:: Data supplied ::

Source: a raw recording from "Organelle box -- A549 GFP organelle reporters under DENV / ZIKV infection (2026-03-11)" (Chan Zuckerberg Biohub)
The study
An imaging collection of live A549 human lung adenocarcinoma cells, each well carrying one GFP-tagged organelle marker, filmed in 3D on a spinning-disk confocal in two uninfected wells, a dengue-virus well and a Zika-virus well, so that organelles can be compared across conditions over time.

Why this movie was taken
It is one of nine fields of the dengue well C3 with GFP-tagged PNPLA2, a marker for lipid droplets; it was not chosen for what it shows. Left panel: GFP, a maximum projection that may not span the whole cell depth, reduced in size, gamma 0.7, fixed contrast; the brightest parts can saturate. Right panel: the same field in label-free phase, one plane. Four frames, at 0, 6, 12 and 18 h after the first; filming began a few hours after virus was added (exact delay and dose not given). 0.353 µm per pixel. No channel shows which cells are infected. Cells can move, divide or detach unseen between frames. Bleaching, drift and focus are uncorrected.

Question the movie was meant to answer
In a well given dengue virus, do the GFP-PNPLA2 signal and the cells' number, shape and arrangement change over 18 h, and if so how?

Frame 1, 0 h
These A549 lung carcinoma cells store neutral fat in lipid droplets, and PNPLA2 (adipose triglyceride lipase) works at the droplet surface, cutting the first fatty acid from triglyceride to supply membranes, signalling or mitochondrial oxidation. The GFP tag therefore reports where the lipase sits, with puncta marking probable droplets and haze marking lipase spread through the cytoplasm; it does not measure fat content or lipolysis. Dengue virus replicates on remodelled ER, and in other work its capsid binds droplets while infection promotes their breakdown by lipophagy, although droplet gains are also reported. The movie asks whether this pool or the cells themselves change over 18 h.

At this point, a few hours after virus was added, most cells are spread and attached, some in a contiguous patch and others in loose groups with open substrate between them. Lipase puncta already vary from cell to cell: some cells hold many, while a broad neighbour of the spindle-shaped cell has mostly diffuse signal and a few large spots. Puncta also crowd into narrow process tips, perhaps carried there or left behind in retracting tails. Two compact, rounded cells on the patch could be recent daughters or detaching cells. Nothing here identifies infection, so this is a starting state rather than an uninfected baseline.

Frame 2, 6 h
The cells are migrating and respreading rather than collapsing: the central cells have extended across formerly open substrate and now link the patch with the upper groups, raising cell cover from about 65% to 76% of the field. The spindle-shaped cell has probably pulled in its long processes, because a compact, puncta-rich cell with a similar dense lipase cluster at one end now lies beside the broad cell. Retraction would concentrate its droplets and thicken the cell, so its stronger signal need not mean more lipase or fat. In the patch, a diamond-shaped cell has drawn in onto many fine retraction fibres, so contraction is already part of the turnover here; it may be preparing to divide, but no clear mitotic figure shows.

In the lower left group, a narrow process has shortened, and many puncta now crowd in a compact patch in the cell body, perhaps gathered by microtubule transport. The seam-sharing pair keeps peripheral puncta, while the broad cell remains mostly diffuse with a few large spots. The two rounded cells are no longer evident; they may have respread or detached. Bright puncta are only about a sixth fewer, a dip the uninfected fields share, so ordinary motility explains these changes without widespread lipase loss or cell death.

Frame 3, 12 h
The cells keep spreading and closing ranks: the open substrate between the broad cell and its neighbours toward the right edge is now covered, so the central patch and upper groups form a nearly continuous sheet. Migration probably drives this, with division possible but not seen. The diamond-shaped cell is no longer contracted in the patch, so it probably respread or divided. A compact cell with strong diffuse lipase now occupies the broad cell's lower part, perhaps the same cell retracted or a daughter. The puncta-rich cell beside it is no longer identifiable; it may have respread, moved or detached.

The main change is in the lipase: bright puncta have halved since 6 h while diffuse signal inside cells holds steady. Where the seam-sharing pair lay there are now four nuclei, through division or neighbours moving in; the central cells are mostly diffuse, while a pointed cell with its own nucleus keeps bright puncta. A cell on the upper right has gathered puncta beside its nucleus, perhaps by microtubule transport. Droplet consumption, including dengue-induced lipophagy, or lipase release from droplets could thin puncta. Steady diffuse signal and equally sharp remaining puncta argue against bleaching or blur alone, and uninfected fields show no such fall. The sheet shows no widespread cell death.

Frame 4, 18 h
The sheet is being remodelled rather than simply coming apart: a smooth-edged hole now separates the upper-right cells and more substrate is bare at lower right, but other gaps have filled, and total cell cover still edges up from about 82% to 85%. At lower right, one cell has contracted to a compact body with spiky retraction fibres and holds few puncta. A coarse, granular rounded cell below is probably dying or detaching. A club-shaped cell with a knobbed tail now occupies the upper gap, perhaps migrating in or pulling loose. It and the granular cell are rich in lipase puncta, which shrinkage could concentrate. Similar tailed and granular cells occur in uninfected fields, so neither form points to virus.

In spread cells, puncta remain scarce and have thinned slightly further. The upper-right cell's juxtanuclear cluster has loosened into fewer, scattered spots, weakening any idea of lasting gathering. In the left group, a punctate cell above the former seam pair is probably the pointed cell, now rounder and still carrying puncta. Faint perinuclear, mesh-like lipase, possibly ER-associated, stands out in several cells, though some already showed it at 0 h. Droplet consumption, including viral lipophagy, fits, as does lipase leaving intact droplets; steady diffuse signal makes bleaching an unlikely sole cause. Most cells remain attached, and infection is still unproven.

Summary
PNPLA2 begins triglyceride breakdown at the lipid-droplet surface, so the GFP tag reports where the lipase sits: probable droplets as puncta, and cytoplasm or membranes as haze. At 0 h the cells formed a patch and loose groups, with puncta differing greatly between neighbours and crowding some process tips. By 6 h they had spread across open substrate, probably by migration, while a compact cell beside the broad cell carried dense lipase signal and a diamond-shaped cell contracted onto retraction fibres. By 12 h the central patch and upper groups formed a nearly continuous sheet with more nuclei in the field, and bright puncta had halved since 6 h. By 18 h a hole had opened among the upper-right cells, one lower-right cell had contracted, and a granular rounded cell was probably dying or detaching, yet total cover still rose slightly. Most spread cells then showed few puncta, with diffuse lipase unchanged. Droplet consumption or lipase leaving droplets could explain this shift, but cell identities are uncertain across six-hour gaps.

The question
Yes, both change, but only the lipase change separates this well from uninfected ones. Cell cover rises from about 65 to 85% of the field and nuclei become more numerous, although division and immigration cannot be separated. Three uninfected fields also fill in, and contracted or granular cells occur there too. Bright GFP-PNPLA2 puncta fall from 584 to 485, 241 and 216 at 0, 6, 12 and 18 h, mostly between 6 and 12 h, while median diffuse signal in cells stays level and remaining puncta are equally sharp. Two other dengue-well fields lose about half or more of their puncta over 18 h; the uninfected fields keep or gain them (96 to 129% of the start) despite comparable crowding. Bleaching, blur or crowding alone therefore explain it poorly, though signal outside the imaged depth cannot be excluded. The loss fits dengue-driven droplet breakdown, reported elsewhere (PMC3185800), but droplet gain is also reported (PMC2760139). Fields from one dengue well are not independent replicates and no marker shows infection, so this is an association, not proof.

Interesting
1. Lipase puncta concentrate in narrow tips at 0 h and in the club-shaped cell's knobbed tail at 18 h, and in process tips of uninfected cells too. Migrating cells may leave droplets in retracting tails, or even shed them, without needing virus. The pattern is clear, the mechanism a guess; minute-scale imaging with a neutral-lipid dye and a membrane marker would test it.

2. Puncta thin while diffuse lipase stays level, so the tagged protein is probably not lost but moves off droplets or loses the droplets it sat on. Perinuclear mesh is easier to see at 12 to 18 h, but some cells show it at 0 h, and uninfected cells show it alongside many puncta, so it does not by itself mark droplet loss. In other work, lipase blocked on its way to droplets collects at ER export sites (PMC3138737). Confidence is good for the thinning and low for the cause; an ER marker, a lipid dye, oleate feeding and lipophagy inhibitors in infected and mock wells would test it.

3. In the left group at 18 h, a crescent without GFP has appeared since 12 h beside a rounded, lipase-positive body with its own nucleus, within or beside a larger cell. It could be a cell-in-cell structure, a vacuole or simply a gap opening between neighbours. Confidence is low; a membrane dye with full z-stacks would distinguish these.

:: Problem to solve ::
Give back exactly the lines above, from the line containing "Frame 4, 18 h" through the line containing "The sheet is", with both end lines and nothing more.

:: Solution for this exercise ::
Frame 4, 18 h
The sheet is being remodelled rather than simply coming apart: a smooth-edged hole now separates the upper-right cells and more substrate is bare at lower right, but other gaps have filled, and total cell cover still edges up from about 82% to 85%. At lower right, one cell has contracted to a compact body with spiky retraction fibres and holds few puncta. A coarse, granular rounded cell below is probably dying or detaching. A club-shaped cell with a knobbed tail now occupies the upper gap, perhaps migrating in or pulling loose. It and the granular cell are rich in lipase puncta, which shrinkage could concentrate. Similar tailed and granular cells occur in uninfected fields, so neither form points to virus.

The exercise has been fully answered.